**YOUR TASK**
What lines below hold the string "human"? Copy them all.

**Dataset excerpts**
=-=-=-=-=
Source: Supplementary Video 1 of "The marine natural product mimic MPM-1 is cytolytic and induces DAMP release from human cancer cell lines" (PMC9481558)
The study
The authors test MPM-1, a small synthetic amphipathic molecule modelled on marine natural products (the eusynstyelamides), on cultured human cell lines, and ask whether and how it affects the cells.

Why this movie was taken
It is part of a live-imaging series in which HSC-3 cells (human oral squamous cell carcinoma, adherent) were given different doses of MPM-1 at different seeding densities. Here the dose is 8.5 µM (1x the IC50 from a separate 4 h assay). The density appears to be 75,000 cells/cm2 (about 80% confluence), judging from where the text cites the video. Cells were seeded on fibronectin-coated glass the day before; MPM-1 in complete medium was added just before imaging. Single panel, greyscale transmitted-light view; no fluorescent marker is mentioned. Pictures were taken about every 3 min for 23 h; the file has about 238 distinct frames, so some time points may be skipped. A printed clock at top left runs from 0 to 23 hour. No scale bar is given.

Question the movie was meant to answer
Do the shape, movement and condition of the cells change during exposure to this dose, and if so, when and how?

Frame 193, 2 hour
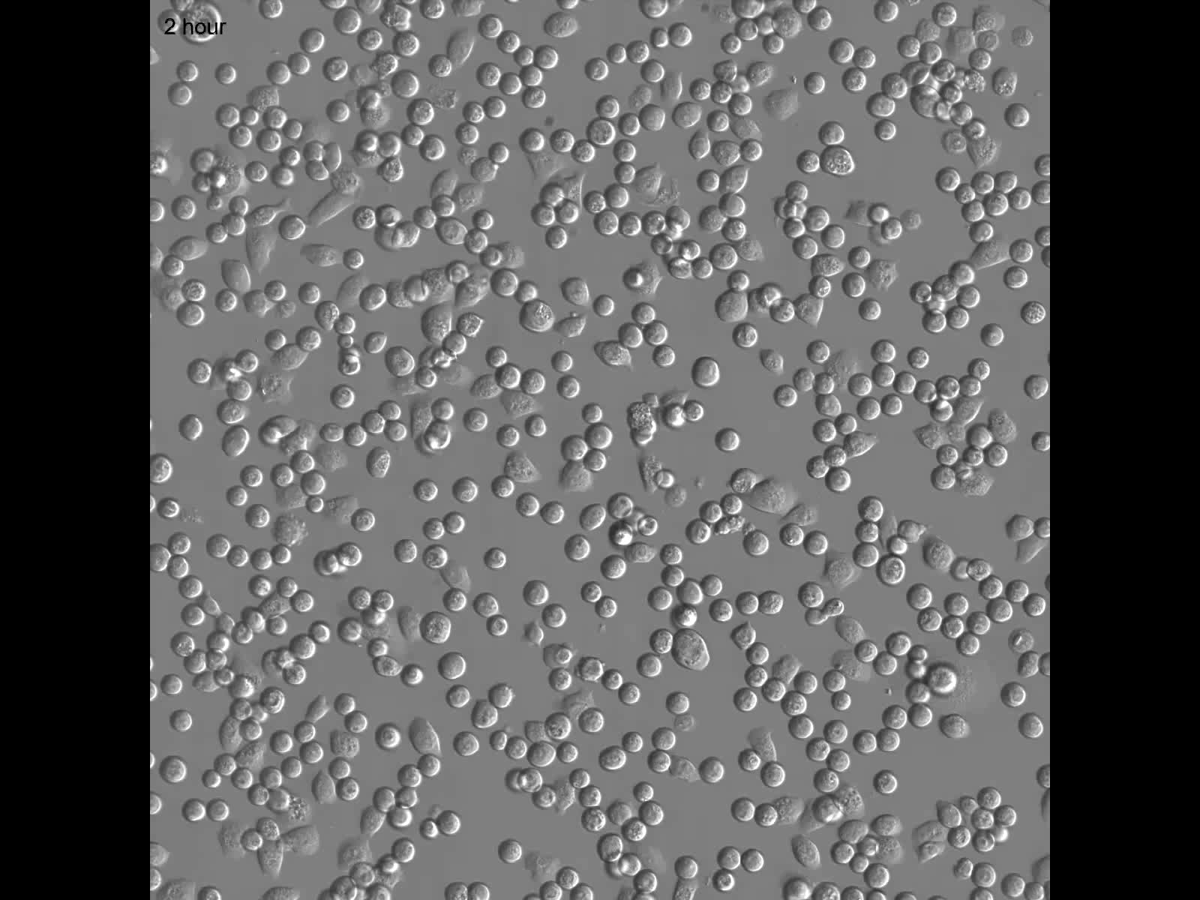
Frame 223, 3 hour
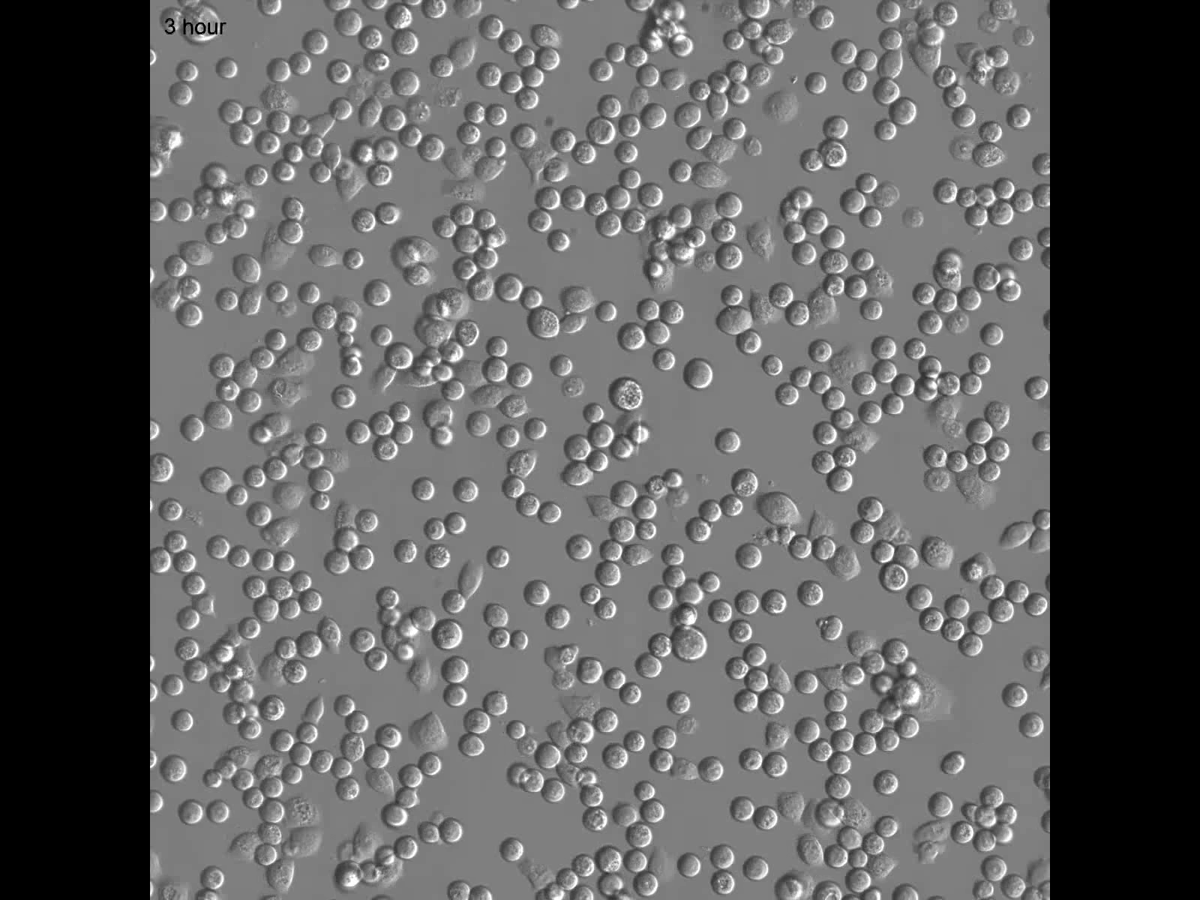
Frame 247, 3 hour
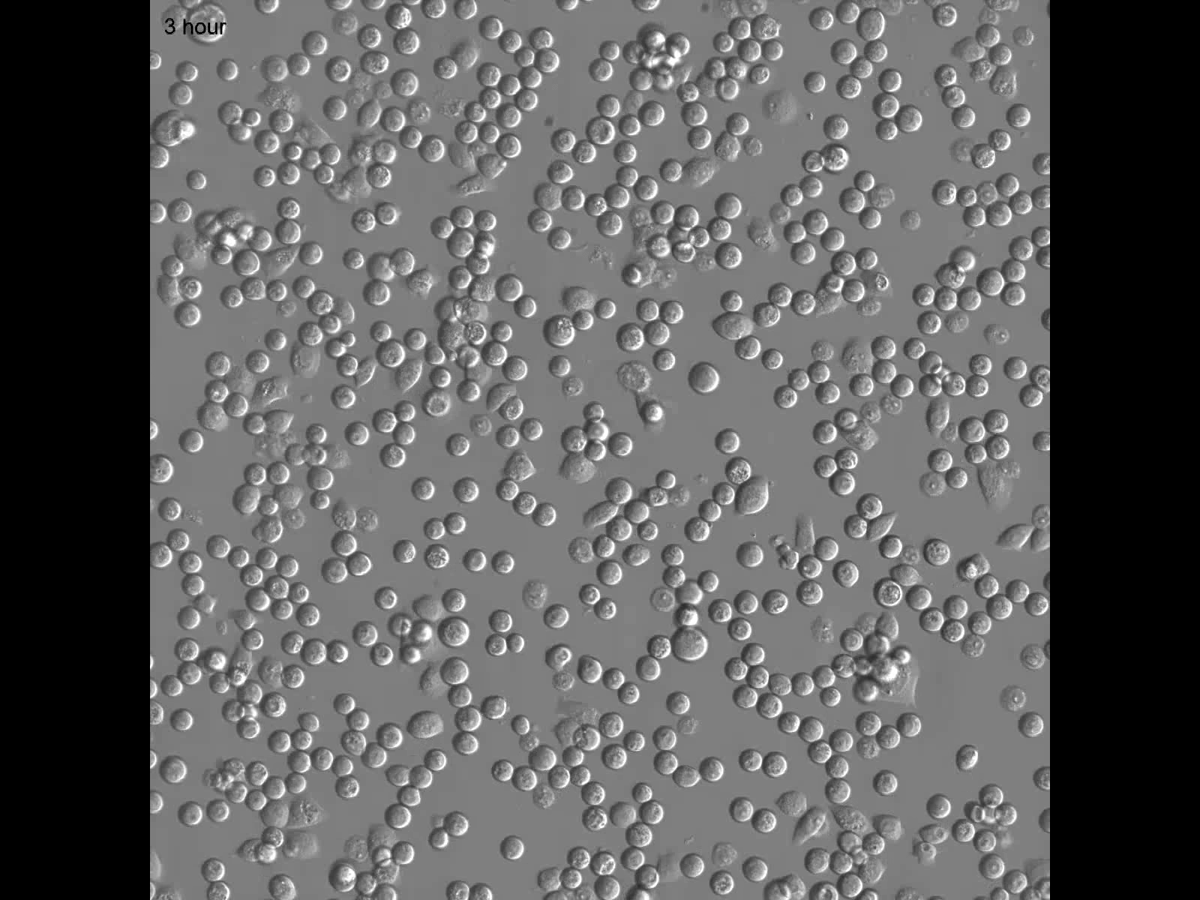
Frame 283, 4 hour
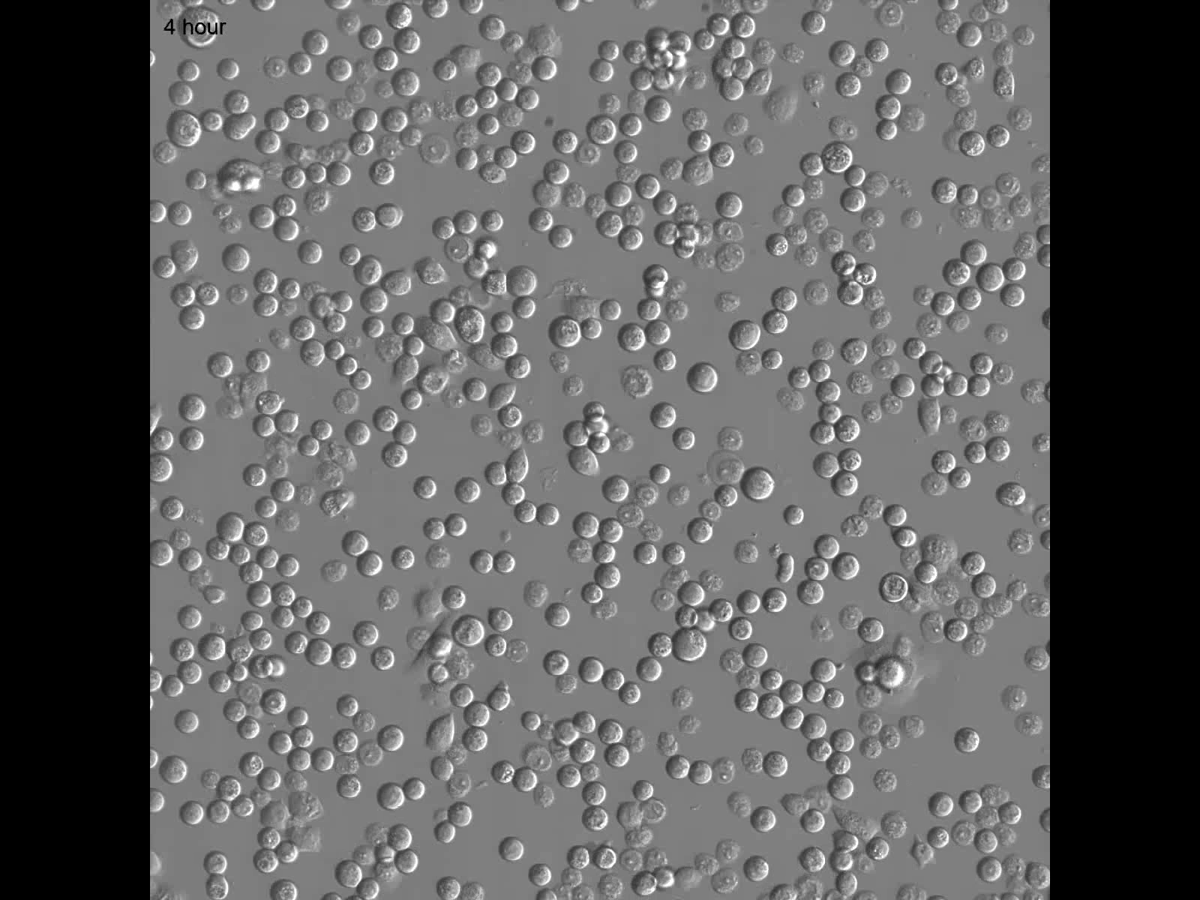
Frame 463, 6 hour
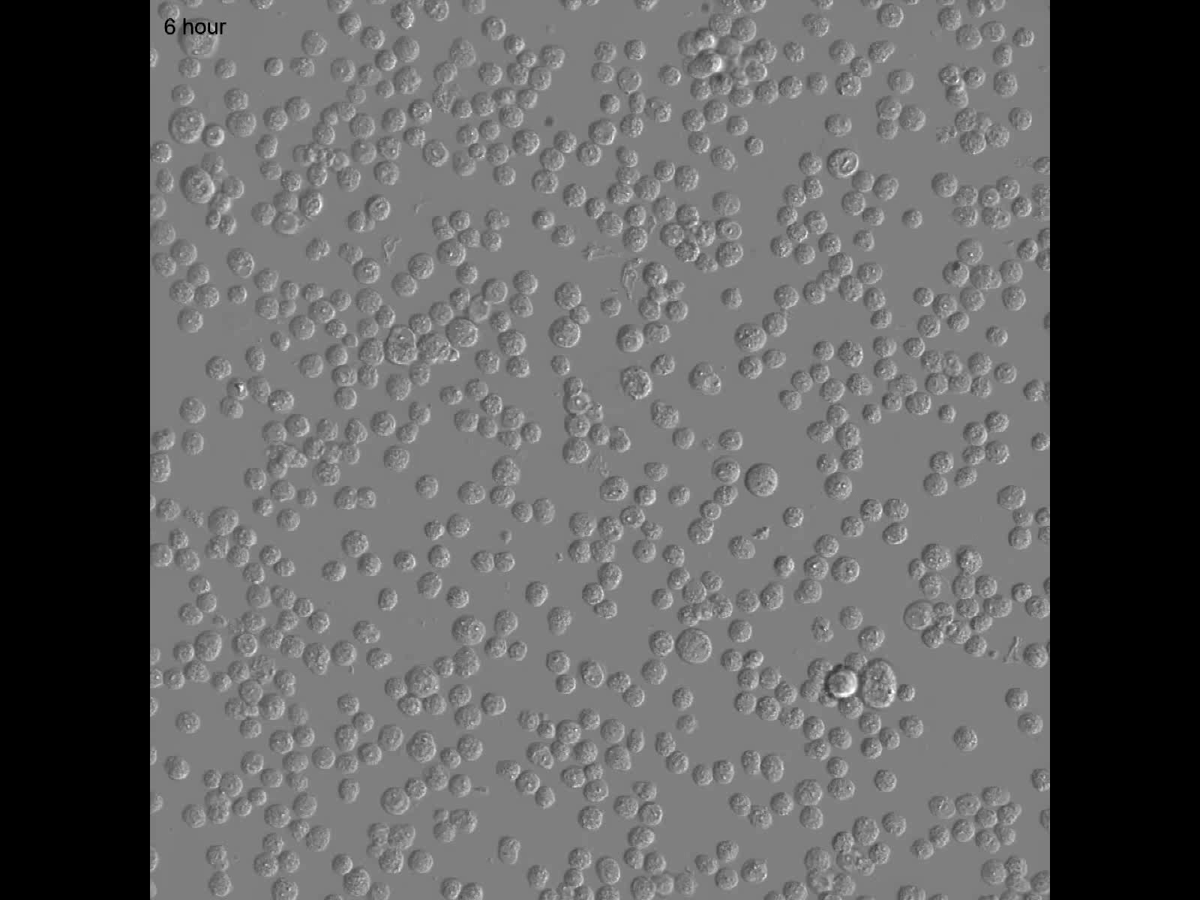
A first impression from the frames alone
The largest smooth cells are over-represented among the last to lyse. At clock 5 hour only a handful of single cells remain refractile, and several are clearly among the biggest spheres in the field, although such spheres are a small minority of the population. Some small cells also survive that late. Larger cells have less surface per volume, so a toxic amount per volume would build up more slowly if MPM-1 enters across the surface. Polyploidy or cell-cycle stage could also matter. By contrast, one large coarsely vacuolated sphere was among the first to rupture, so size may delay lysis only when vacuoles are absent. The enrichment is judged by eye, not counted.

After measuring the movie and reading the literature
A few giant cells are among last to burst
A handful of unusually large cells are among the last to burst under this drug, but across 569 tracked cells size hardly predicts when a cell bursts, and why the few giants lag is not settled.

Under 8.5 µM MPM-1 the HSC-3 cells round up, then lose their refractile edge in a wave between clock 3 and 6 hours. The reader noticed that the last bright cells were often very large. I fitted a sphere of variable radius to every intact cell and followed survivors by size.

In snapshots the observation holds. Cells of radius 14 px or more are 10 of 495 before the wave, 7 of 82 at frame 325, 5 of 27 at 343 and 4 of 14 at 361, whatever the contrast cut-off at 343. One of the last four is a body in a pile, so the clean late count is three, plus one giant that lysed at 355. By tracked cells the enrichment is borderline (8 of 78 against 23 of 491, p=0.057), and it is absent in a ghost-size measure that omits clumped giants. Small cells also persist.

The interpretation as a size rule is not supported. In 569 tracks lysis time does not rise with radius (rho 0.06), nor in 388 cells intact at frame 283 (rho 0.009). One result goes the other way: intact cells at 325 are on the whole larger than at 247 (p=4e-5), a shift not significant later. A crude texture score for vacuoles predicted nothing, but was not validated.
=-=-=-=-=
**EXERCISE RESULT**
Source: Supplementary Video 1 of "The marine natural product mimic MPM-1 is cytolytic and induces DAMP release from human cancer cell lines" (PMC9481558)
The authors test MPM-1, a small synthetic amphipathic molecule modelled on marine natural products (the eusynstyelamides), on cultured human cell lines, and ask whether and how it affects the cells.
It is part of a live-imaging series in which HSC-3 cells (human oral squamous cell carcinoma, adherent) were given different doses of MPM-1 at different seeding densities. Here the dose is 8.5 µM (1x the IC50 from a separate 4 h assay). The density appears to be 75,000 cells/cm2 (about 80% confluence), judging from where the text cites the video. Cells were seeded on fibronectin-coated glass the day before; MPM-1 in complete medium was added just before imaging. Single panel, greyscale transmitted-light view; no fluorescent marker is mentioned. Pictures were taken about every 3 min for 23 h; the file has about 238 distinct frames, so some time points may be skipped. A printed clock at top left runs from 0 to 23 hour. No scale bar is given.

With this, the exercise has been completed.